ServiceNow is a software business based in the United States, we have held it since launch in May 2019 and sold the last of our holding at the end of July. We still like the business and are confident in its ability to continue growing but after a period of exceptional performance it’s P/E increased to just over 100X 2020 EPS and we believe other businesses in the portfolio offered a better investment opportunity. Since launch the stock returned 62.5% and contributed 1.15% to fund performance.
You can see every holding in the portfolio and find out why it was chosen, on the portfolio breakdown page.
After a period of very strong performance from some of our Technology and Healthcare stocks we trimmed our holdings and used this opportunity to increase our position sizes in companies that we believe have a better risk reward opportunity such as GoDaddy, Visa and Zebra Technologies, with all three now top 5 positions in the fund.
In addition, we added to Elekta and Booking, businesses which have been impacted by coronavirus, but we believe still have excellent long-term growth opportunities.
Some of our technology sells were driven by increased concern around regulation, particularly anti-trust. Anti-trust regulation is designed to promote competition and benefit consumers. With the global economy increasingly dominated by a handful of major technology companies we think there is greater potential for regulation that will be used to limit or potentially reverse their influence. It is also one of the few areas where both political parties in the US agree something should be done.

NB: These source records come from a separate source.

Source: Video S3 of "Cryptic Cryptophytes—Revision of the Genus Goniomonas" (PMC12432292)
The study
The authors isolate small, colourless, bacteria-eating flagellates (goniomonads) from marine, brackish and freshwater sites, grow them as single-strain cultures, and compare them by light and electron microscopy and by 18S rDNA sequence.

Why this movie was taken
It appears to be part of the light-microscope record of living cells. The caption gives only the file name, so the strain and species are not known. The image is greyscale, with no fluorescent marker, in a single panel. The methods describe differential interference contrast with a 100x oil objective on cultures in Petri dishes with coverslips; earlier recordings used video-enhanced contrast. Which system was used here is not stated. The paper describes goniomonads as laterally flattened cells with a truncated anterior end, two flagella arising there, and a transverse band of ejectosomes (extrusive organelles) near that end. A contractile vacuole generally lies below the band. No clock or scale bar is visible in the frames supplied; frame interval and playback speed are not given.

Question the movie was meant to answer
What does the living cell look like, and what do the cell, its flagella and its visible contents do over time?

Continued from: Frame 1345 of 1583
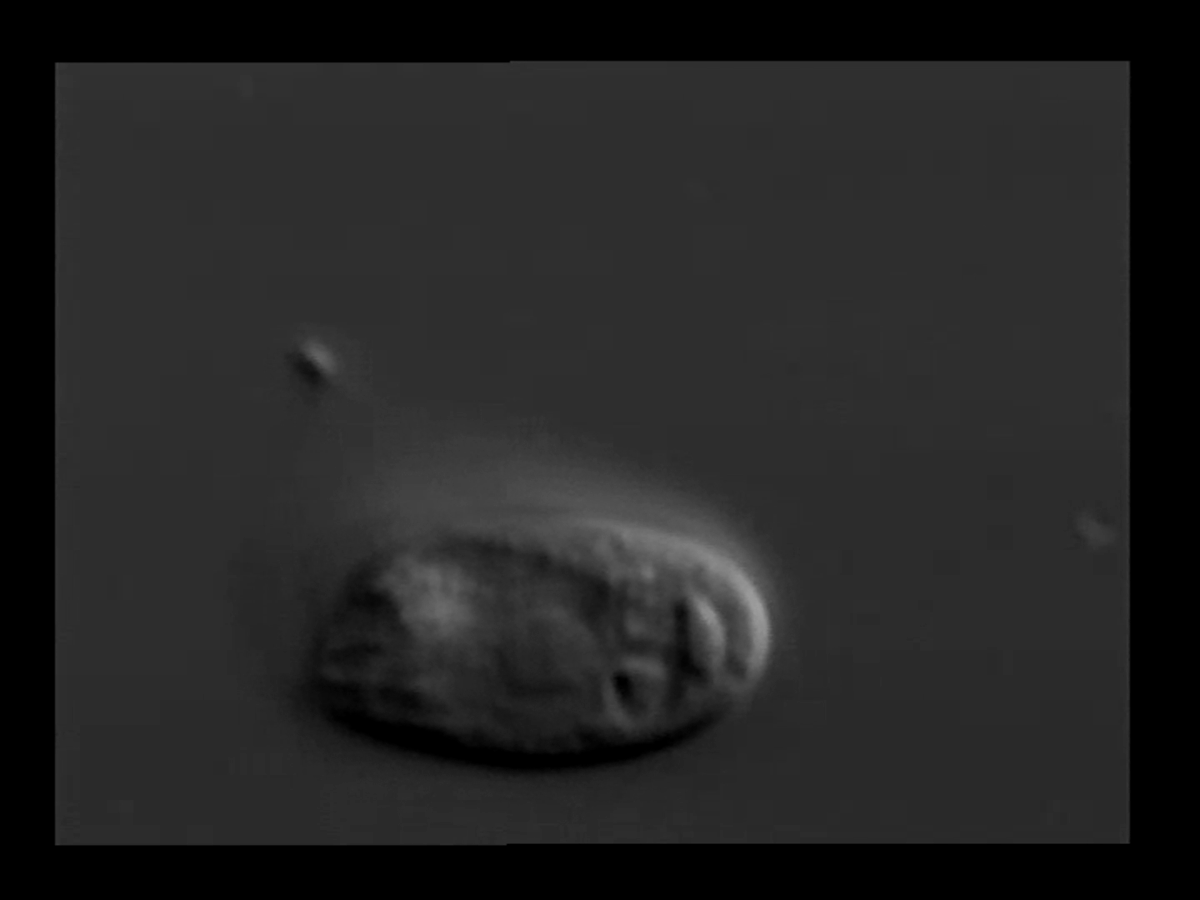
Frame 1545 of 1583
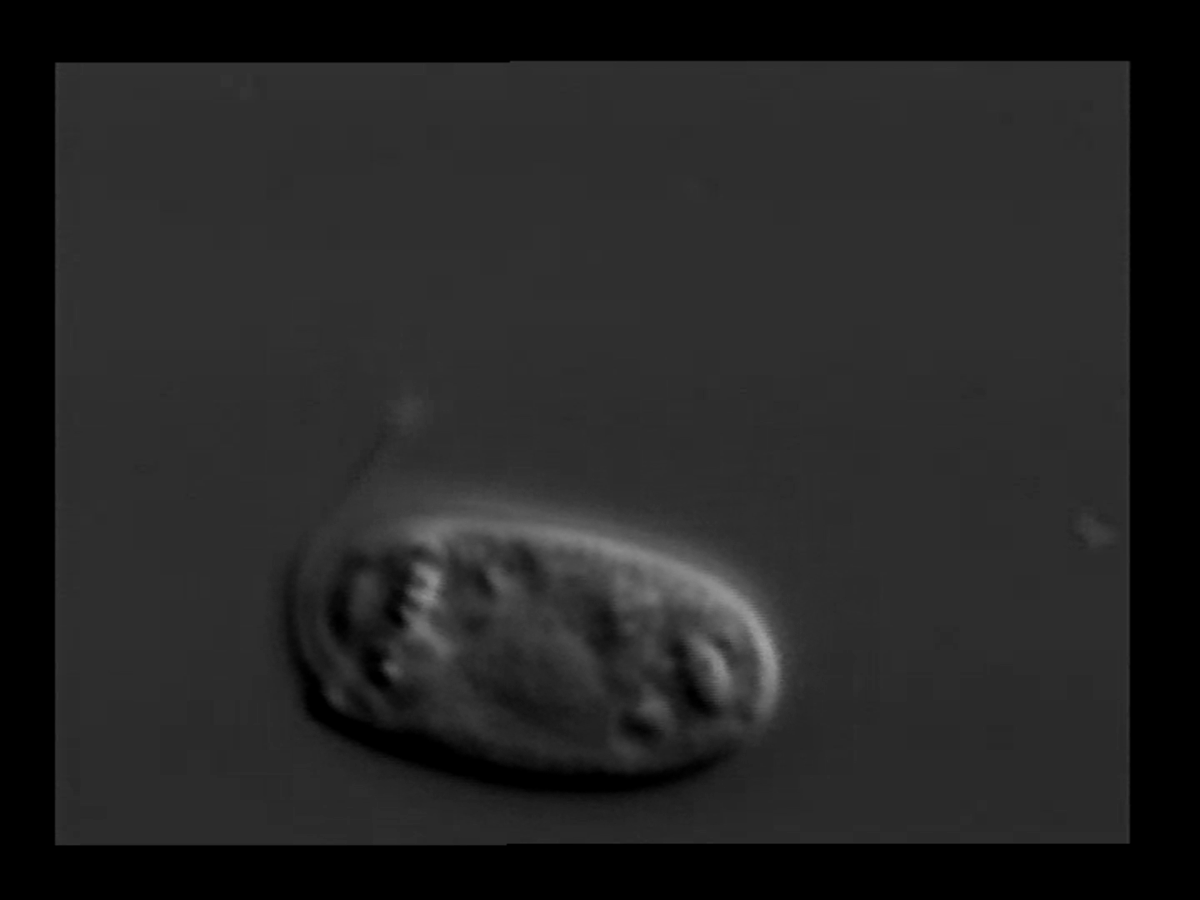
The goniomonad stays almost in place, its rear swinging only slightly, and shows no clear sign of feeding, discharge or vacuole emptying. Focus passes to a cell face, where oblique dotted rows probably mark the small surface ejectosomes, then returns through the interior. The food vacuole with its dense inclusion reappears at the same rear site and fades again as the large oval body sharpens, so both are lasting contents at different depths. The smooth mid-cell disc also returns in place, which further supports the nucleus.

The anterior band resolves from a diffuse patch into a row of distinct granules, so its large ejectosomes are still loaded. Small profiles behind it could be contractile vacuole vesicles before refilling, but no large rounded vacuole forms here, and a collapse would have been hidden by the refocusing.

The isolated spot lies nearer the cell at the deeper levels and finally joins a filament curving around the truncated end. This confirms it as a section of the long flagellum. The spot also hops back and forth within a few frames on the way, too quickly and too reversibly for the slow focal change, so the flagellum continues to flick at intervals.

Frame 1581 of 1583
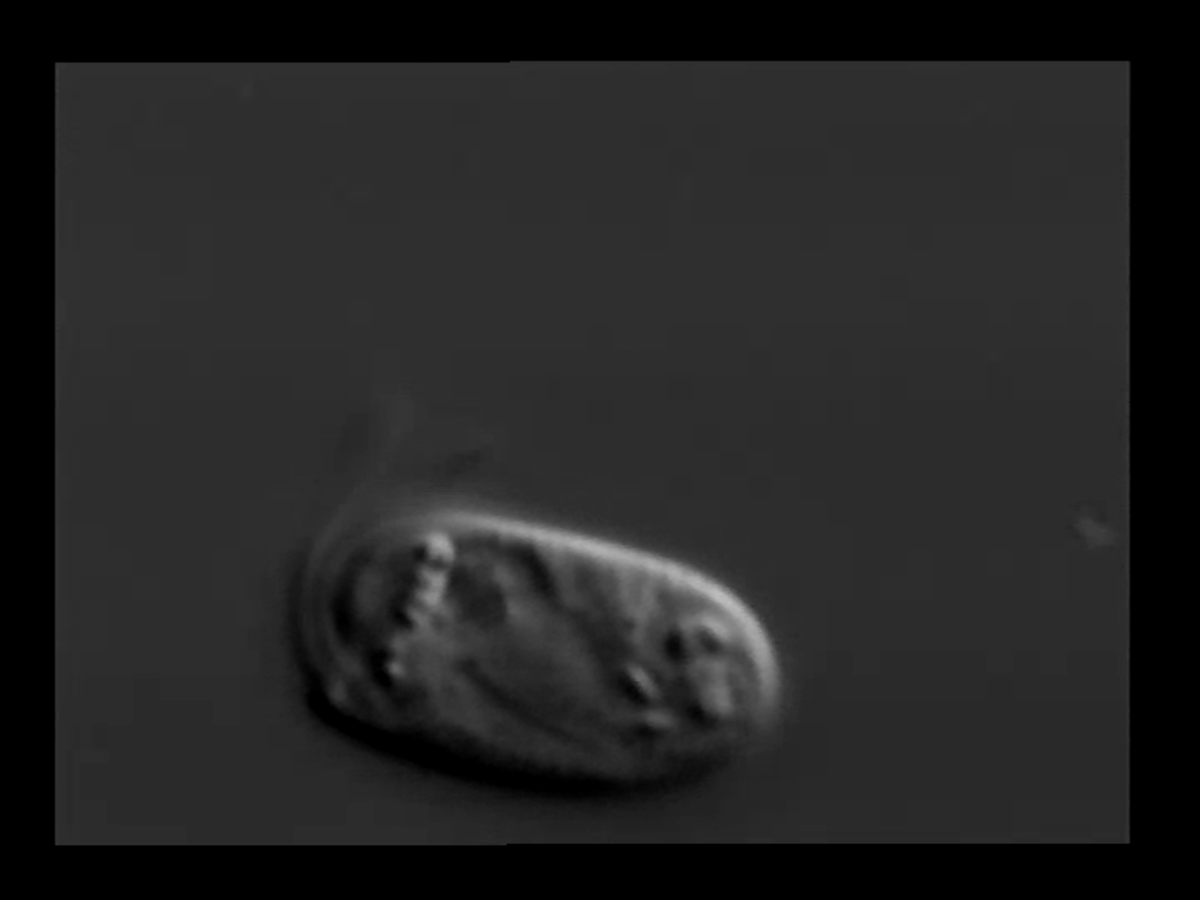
The goniomonad holds its position to the end of the record, with its large ejectosomes still loaded. Behind the intact granular band, small profiles give way to a smooth, rounded compartment, probably the contractile vacuole re-forming as vesicles merge. The rounded outline first appears while the mid-cell disc and rear oval body still look the same, so depth does not explain its beginning. Only afterwards does another level come into focus: the disc, probably the nucleus, fades, and the rear oval body resolves into several dense parts. This late shift may account for part of the compartment's final shape.

The rear bodies are probably separate food vacuoles or several prey remains in one, rather than a vacuole dividing. A thin oblique line now crosses mid-cell; it may be the nuclear margin or part of a furrow.

The long flagellum stands slightly steeper before fading, so a small movement is possible. A short streak appears beside it, probably the second flagellum entering focus; no beat can be measured.

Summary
The goniomonad is a single bacteria-eating cell with flagella and ejectosomes at its truncated front and probable food vacuoles at its rear. Frame interval is unknown, so times are frame numbers. From 1 to 257 it drifted and turned slightly. Its contractile vacuole very probably cycled: a smooth, rounded compartment behind the band shrank into small profiles (about 25–61), rounded again by 400, collapsed a second time (about 520–544) and was smooth and rounded once more by 949. The two collapses lie roughly 490 frames apart. Similar rebuilding from small profiles was seen at 1117–1253 and 1549–1581, but the collapses before these were hidden by turning or refocusing.

After a long quiet spell, one flagellum swung outward (949) and the cell turned in two bursts in the same direction (952–973), making most of a half-turn. It then drifted rear-first, pivoted slowly (1013–1117) and stayed almost in place to 1581. The ejectosome band remained loaded whenever it was resolved. Two flagella were clearest at 1013–1117, held bent; the long one flicked intermittently at other times (28–61, 1267–1321, 1429–1498). Blurring and recovery reflected focus through an intact cell. No feeding or division was seen.

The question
The movie answers it largely. It shows the cell's form clearly: flattened body, truncated anterior, intact ejectosome band and posterior contents (1, 809, 1581). Two flagella arise at one anterior corner (809, 1013, 1117); they are mostly held in steady curves, with brief flicks, and no regular beat frequency can be given. The cell drifts, pivots and makes bursts of turning (952–973). The surface dots and probable nucleus are visible only at certain depths (357, 1345, 1545). The vacuole's second collapse, compared at matching focus with the full state before it (448, 541), and refilling that begins at steady focus (1549–1567) make cycling much likelier than a focus effect. Another goniomonad filmed for the same study empties its vacuole in the same way at steady focus. The rear bodies are probably ingested bacteria, but neither capture nor digestion was seen.

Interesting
First, the cell reorients in bursts after long quiescence, and a flagellum leaves its held arc just before the body moves (949), with no visible ejected threads. This could be a flagellar switch between holding and turning, perhaps used in feeding or escape. I am confident of the turns and fairly confident of flagellar drive. High-speed imaging at fixed focus, with gentle mechanical or prey stimuli, would test it.

Second, dots run in lengthwise rows over the cell face and bead its margins (357, 1545). They are probably small ejectosomes beneath the periplast, possibly a defence separate from the large band; I am moderately sure they lie at the surface, less sure what they are. Electron microscopy of the same strain, and induced discharge, would show.

Third, an oblique boundary behind the band is straight when the vacuole is collapsed or full of small profiles (541–809) and bowed when it is smooth and full (400, 949). It is probably the vacuole's own flank, though it may rest against a fixed structure such as a furrow wall. Fixed-plane time-lapse under changed osmolarity should alter the rate at which it bows and straightens, but would leave a furrow wall in place.

Multiple technology leaders have been summoned to the United States Senate to give evidence and with the more recent headlines surrounding the fallout between Apple and Epic Games this issue has received greater awareness. We see little immediate risks to any of these businesses but with Amazon for example returning around 70% this year it seemed prudent to reduce our position and add to areas with similar levels of growth but potentially less risk.